Page 1 of 1

Details of Node and Pool in the configuration File

Posted: Tue Mar 23, 2010 8:18 am
by ReachKumar
Hi,

Can some one explain the terms Node, Pool and the relationship between Nodes and Pools in the Datas=Stage configuration file?

Posted: Tue Mar 23, 2010 11:08 am
by asorrell
A node is a parallel stream running a copy of your job. If your configuration file has 8 nodes configured, then your job will default to running 8 parallel job-streams every time your job processes.

A pool is nothing more than a means of grouping resources for processing purposes, whether it be a disk pool or a node pool. For example you could tag half of your nodes with the name "SmallPool". Then you could run your job and restrict it to use the "SmallPool" nodes, which in this case would reduce the job to only running four parallel processes.

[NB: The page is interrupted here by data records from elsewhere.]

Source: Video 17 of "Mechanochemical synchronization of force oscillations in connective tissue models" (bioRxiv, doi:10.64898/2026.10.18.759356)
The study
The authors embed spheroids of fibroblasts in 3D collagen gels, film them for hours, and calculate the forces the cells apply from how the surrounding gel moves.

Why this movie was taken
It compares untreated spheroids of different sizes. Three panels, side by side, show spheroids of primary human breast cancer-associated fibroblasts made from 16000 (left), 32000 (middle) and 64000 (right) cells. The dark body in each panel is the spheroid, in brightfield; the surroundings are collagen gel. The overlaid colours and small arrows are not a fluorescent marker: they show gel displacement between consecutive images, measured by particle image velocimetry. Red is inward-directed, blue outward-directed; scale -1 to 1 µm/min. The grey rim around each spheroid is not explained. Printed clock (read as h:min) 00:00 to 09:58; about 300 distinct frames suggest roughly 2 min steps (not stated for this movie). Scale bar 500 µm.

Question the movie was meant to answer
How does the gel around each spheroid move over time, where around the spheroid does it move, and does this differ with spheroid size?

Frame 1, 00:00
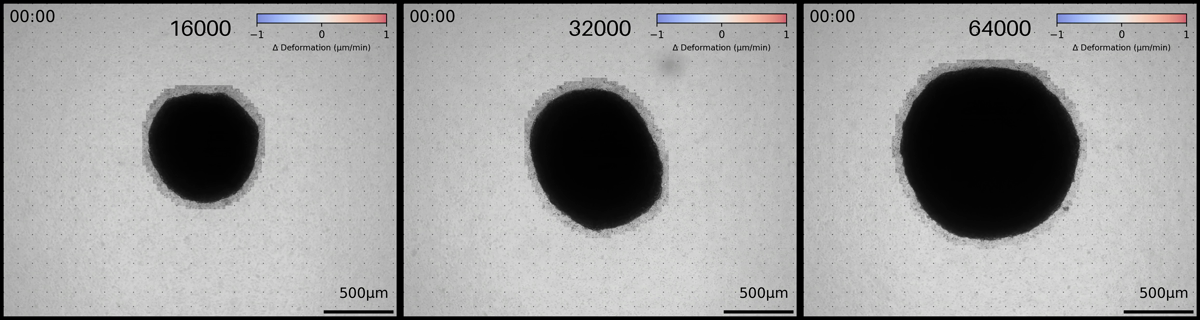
Each spheroid is a compact ball of cancer-associated fibroblasts, contractile cells that remodel tumour stroma, embedded in a network of collagen fibres. In such gels, fibroblasts typically grip collagen through integrins and pull with actomyosin. Because the fibres are linked, pulling at the surface can move gel far beyond the cells' own reach. The movie probes how fast and how far the gel is drawn in, whether evenly around the spheroid, and how this scales with cell number. Rim cells are probably the main pullers, since they touch the collagen directly; cells deeper inside could contribute by contracting the whole ball, and in spheroids this large they may be short of oxygen.

The cells are still gathered into smooth-edged bodies, with no invading strands resolved, so attachment to the gel is probably at an early stage. Diameters are roughly 0.8, 1.0 and 1.3 mm, close to the 1.26-fold step expected per doubling if cells pack equally densely. The 32000 spheroid is elongated, which could make its pull uneven. No gel motion is mapped yet, but a first image has no predecessor for comparison, so this does not show that the cells are relaxed.

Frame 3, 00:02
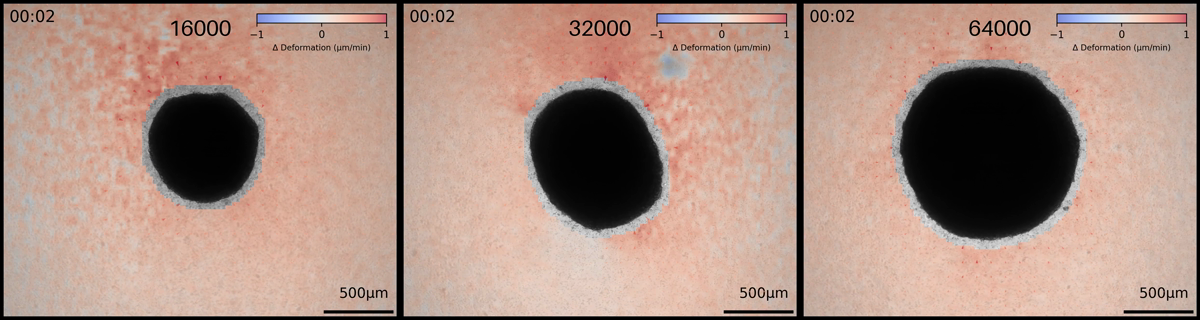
The fibroblasts are probably already gripping collagen and pulling, because gel on nearly every side of all three spheroids moves inward from the first measured steps. Most of it moves at a few tenths of a µm/min, with faster patches. The spheroid outlines do not visibly change, as expected when each step shifts the gel by about a micron. The earlier idea that attachment is at an early stage now looks too cautious: smooth edges show only that invasion has not begun.

Inward motion reaches about a millimetre from the 16000 spheroid, which fits tension carried through linked fibres. Gel still settling or shrinking could add to it.

The fastest side around the 16000 spheroid flips between consecutive measurements, more likely slight sample drift than cells switching sides. A slow sector beside one end of the elongated 32000 spheroid persists, so pull or anchorage may be weaker there. The 64000 spheroid draws gel more evenly but not clearly faster, so no size trend is visible yet.

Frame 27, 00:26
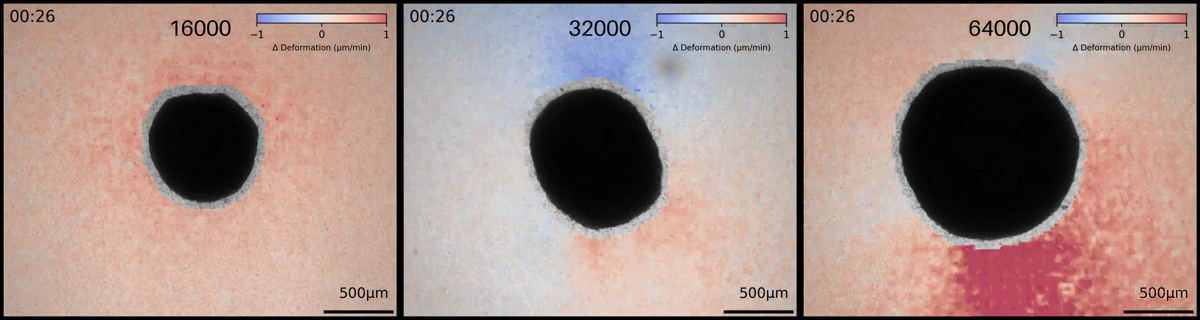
The fibroblasts keep up a steady pull for most of these 24 minutes: gel moves inward around all three spheroids at about 0.3 µm/min, fastest near the rim, as expected if tension enters the network there. At that rate gel travels 7-10 µm, so the outlines still look unchanged. There is no ramp-up or clear ranking by size.

From 00:22 the pull becomes pulsed. A small patch of gel at one flank of the 64000 spheroid is suddenly drawn in fast; by 00:24 the patch has moved along the rim, by 00:26 it saturates the scale a quarter of the way round, and gel it has passed slows or turns slightly outward. A surge that advances along the rim at roughly 0.25 mm/min, with slack behind it, is probably a wave of contraction passing from cell to cell. A sample shift would change all sides at once.

The 32000 spheroid does something similar: fast patches at 00:22-00:24, then outward gel on one side by 00:26, as if cells there had pulled and let go. The 16000 spheroid still draws gel inward steadily on all sides.

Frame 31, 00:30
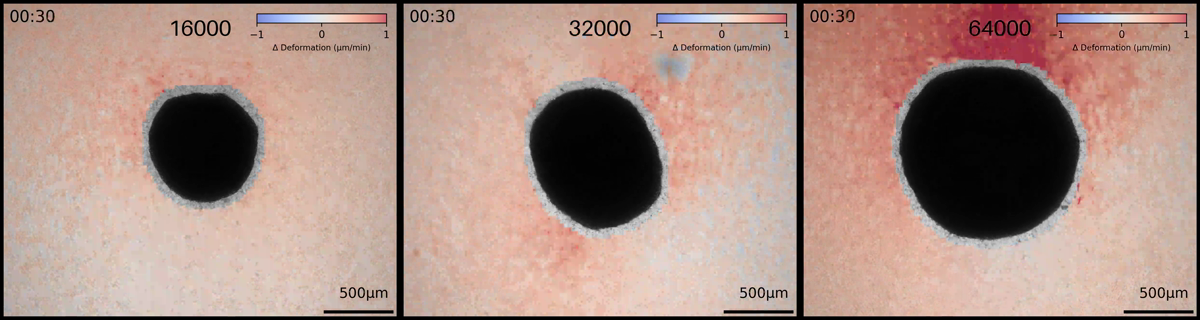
The contraction wave is still passing round the two larger spheroids, and the pull returns behind it. Around the 32000 spheroid the outward motion spreads and fades within a few minutes, and by 00:30 gel moves inward again on most sides. Around the 64000 spheroid the fast patch, which was a quarter of the way round the rim at 00:26, has moved further along by 00:28 and shrunk. By 00:30 gel on the far side is being drawn in at the top of the scale.

The cells have not switched sides; different cells are probably taking their turn, as a signal or a mechanical tug passes to the next neighbours. In theory, cells that contract when stretched are enough to give such travelling pulses (PMC12395394), but this movie does not report what carries the wave.

Gel around the 16000 spheroid keeps moving inward, a little more slowly by the end, so the disturbance is not common to all samples. The saturated speeds mark the crest of a wave and do not show that 64000 cells pull harder all the time. The outlines remain smooth, with no resolved invasion.

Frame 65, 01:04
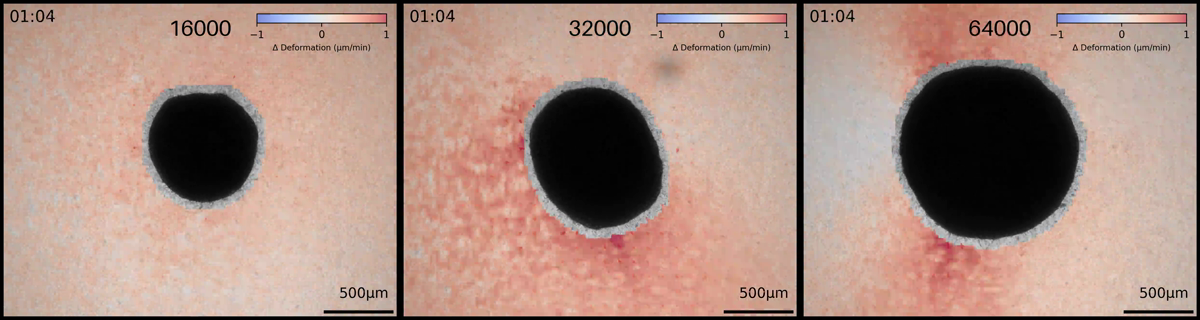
The fibroblasts pull in pulses on top of a steady inward flow. After the wave has gone round the 64000 spheroid, gel is drawn in unusually fast on all sides, averaging about 0.6 µm/min near 00:36, and eases to 0.3 by 00:58. The 32000's gel also quickens, to nearly 0.5 µm/min. The cells probably re-tension the gel after the pulse.

The 16000 spheroid has its first full pulse. Inward flow becomes patchy from 00:40, moves outward on nearly all sides by 00:43-00:46, passes through zero at 00:47 and is fast again by 00:50. Taut collagen recoils outward when the pull drops, so the cells have probably slackened together for a few minutes and then recovered.

At 01:04 the next wave has begun round the 64000 spheroid: gel speeds up at two opposite sides while the flank between them almost stalls, as if two fronts were moving apart from that flank. The 32000's gel dips on one side at 01:02, then quickens along the other. The outlines stay smooth, with no invasion resolved. The larger spheroids draw gel somewhat faster over this half hour.

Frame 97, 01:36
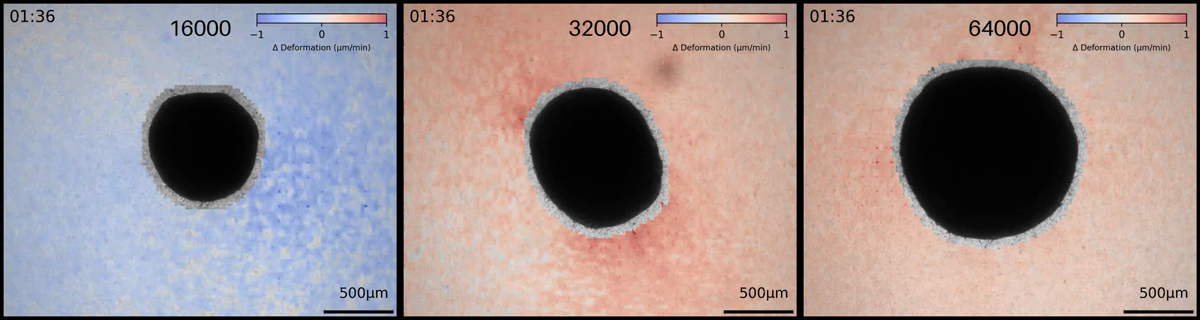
Each spheroid runs its own pulse in this half hour. Around the 64000 spheroid the two fronts travel round the rim and by about 01:13 gel is drawn in fast on nearly all sides, averaging 0.6 µm/min at 01:16, before settling by 01:25.

Around the 32000 spheroid a patch near one end of the long axis is pulled in fast at 01:18. By 01:20 that patch has turned outward, by 01:22 a fast patch has appeared near the other end and the sides between have stalled, and by 01:28 gel moves inward fast all round. Surge, release and recovery follow one another along the rim, so contraction probably passes from one end to the other.

Gel around the 16000 spheroid slows from about 01:25, turns outward on one side at 01:34 and on all sides by 01:36, about 51 minutes after its previous pulse. Recoil after the cells slacken is the likelier cause. Outward motion far from the rim does not argue against it: inward flow also weakens only slightly across the field, as expected where fibres stiffen under load and carry tension far (PMC7192581). The outlines stay smooth.

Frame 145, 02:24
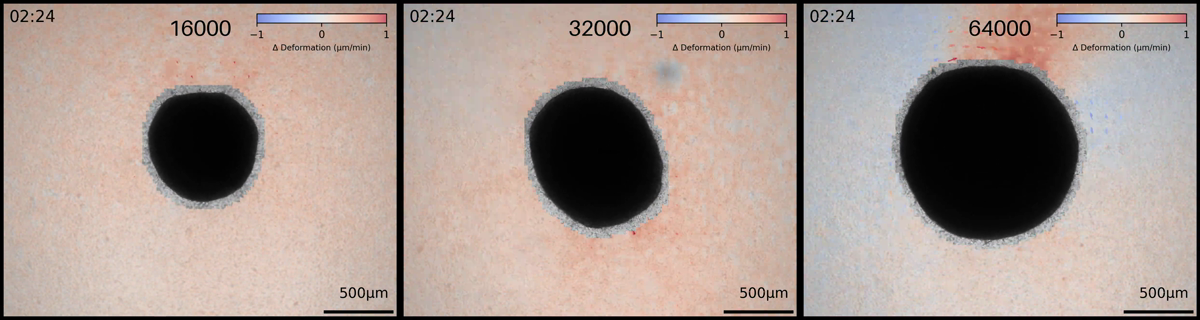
A single contraction wave travels most of the way round the 64000 spheroid in one direction. Gel moves outward in one sector at 01:40, and that slack sector advances steadily along the rim, with a patch of fast inward flow just ahead of it at 01:44-01:46, until it has covered about three quarters of the circumference by 01:52. That is roughly 3 mm in 12 minutes, or 0.25 mm/min. Behind it, gel is drawn in fast all round by 02:00. Ordered travel like this fits signalling or tugging between neighbouring cells far better than local gel slip. Another wave starts at 02:19-02:24, when inward flow survives in only one sector.

The 32000 spheroid pulses once: flow collapses from 02:00, gel moves outward over the field by about 02:03, and is drawn in fast on all sides by 02:08, averaging nearly 0.6 µm/min. The fast return suggests the cells pull the slackened gel taut again.

The 16000 spheroid has recovered by 01:44 and then draws gel in evenly, ever more slowly, from about 0.4 to 0.2 µm/min. Each spheroid thus keeps its own timing. The outlines remain smooth.

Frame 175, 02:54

Note: node pools are not commonly used at most sites, more commonly I see different configuration files used to assign different numbers of nodes. Probably because lots of people find Pools confusing.. :-)

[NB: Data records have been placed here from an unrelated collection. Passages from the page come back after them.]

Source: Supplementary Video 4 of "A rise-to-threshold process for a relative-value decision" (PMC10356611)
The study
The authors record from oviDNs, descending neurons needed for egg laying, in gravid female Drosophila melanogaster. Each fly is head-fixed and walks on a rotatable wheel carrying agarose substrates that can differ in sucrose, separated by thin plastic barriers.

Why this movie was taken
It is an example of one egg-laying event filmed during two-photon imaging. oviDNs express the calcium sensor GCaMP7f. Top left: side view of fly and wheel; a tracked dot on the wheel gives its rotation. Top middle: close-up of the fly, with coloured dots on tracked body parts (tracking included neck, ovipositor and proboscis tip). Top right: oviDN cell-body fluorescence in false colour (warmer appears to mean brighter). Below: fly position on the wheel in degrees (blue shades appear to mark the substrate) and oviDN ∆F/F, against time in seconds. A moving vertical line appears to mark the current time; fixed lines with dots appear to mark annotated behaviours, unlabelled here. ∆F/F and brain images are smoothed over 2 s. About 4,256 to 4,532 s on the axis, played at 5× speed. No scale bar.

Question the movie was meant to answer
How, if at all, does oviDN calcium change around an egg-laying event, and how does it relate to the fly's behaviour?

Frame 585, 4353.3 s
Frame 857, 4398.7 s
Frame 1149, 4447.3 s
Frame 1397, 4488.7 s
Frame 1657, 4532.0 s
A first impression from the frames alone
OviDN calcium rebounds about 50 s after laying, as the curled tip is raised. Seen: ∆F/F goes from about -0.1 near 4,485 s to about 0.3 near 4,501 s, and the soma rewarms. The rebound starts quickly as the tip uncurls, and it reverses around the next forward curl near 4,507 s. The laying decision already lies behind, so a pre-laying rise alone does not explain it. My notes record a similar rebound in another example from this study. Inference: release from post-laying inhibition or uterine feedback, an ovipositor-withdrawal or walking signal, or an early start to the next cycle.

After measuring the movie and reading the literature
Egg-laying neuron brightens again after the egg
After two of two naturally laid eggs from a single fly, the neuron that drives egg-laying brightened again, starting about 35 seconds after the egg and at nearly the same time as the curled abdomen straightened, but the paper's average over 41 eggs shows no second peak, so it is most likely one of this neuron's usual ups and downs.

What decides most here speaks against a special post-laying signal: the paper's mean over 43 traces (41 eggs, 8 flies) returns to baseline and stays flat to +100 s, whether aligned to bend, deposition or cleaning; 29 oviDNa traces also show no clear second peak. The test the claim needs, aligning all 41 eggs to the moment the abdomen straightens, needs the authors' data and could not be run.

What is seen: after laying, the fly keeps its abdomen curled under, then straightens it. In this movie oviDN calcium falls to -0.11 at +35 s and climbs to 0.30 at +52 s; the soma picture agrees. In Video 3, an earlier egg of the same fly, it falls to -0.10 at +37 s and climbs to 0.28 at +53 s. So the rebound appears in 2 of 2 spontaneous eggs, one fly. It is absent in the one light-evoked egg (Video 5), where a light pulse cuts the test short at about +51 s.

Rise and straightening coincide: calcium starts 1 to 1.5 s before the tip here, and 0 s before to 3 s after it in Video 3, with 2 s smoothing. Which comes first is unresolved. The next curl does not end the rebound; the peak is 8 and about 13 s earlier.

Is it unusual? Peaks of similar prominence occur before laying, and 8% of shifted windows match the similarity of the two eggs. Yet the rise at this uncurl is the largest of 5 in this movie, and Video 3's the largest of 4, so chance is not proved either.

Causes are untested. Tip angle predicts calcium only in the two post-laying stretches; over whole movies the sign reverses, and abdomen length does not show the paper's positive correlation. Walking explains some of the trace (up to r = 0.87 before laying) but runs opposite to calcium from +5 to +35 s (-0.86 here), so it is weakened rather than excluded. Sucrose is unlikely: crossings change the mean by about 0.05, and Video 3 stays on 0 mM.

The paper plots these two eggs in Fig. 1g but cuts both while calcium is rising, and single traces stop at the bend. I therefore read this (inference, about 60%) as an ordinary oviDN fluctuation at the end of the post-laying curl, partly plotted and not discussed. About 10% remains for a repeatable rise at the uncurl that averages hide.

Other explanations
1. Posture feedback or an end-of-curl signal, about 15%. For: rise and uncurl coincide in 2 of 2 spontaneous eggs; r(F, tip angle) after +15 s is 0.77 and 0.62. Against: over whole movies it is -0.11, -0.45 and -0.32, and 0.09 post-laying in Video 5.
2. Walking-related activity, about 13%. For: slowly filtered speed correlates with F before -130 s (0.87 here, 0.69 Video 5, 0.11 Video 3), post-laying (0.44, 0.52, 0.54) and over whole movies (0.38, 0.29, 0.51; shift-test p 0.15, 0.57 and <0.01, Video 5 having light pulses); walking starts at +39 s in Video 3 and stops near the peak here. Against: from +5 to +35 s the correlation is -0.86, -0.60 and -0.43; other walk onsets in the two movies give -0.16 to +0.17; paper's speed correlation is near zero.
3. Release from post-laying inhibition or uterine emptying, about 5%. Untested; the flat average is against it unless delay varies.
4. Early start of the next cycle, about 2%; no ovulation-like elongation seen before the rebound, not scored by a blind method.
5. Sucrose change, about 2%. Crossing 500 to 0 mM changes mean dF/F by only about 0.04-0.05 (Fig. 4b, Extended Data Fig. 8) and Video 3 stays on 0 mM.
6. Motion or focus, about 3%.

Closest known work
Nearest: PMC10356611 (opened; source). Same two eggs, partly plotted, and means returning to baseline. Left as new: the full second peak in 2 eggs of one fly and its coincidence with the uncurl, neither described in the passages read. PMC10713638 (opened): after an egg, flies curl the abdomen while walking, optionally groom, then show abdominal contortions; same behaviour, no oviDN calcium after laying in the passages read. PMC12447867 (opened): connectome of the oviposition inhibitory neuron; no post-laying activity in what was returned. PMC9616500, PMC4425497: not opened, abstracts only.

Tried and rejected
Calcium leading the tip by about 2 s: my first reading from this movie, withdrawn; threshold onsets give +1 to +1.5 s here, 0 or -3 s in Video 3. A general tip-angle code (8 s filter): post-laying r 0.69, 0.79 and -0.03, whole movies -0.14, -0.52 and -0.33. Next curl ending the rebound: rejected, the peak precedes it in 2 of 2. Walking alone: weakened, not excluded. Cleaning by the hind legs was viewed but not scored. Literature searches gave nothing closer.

Posted: Wed Mar 24, 2010 12:19 am
by ReachKumar
Thanks asorrell .

One more clarification:
If pool is nothing but grouping resources like disk pool then what is resouce disk and scratch disk.

Is disk pool same as resouce disk and scratch disk?
Please explain

Posted: Wed Mar 24, 2010 12:46 am
by zulfi123786
Resource Disk: It's the location where your persistant data is stored like datasets, filesets etc.

Scratch Disk: It's the disk space which is used by datastage to create temporary files as and when needed Ex:Datastage creates temporary files while sorting the data which are cleared out after sort has been performed.

we can group the Resource and Scratch disks into pools.....

Gurus correct me if I am wrong........

Posted: Wed Mar 24, 2010 1:05 am
by ray.wurlod
Node Pools can be subsets of the available nodes. The default node pool (which has the name "" in the configuration file) must include at least one node.

Disk Pools can be subsets or supersets of the disk (resource or scratch) available.

One site where I worked used a 34 node configuration, of which 10 were assigned to processing and 24 were assigned (in a DB2 node pool) to the DB2 stages. This site processed huge volumes of data. At busier times they changed configuration to use 16 for processing and 24 for DB2.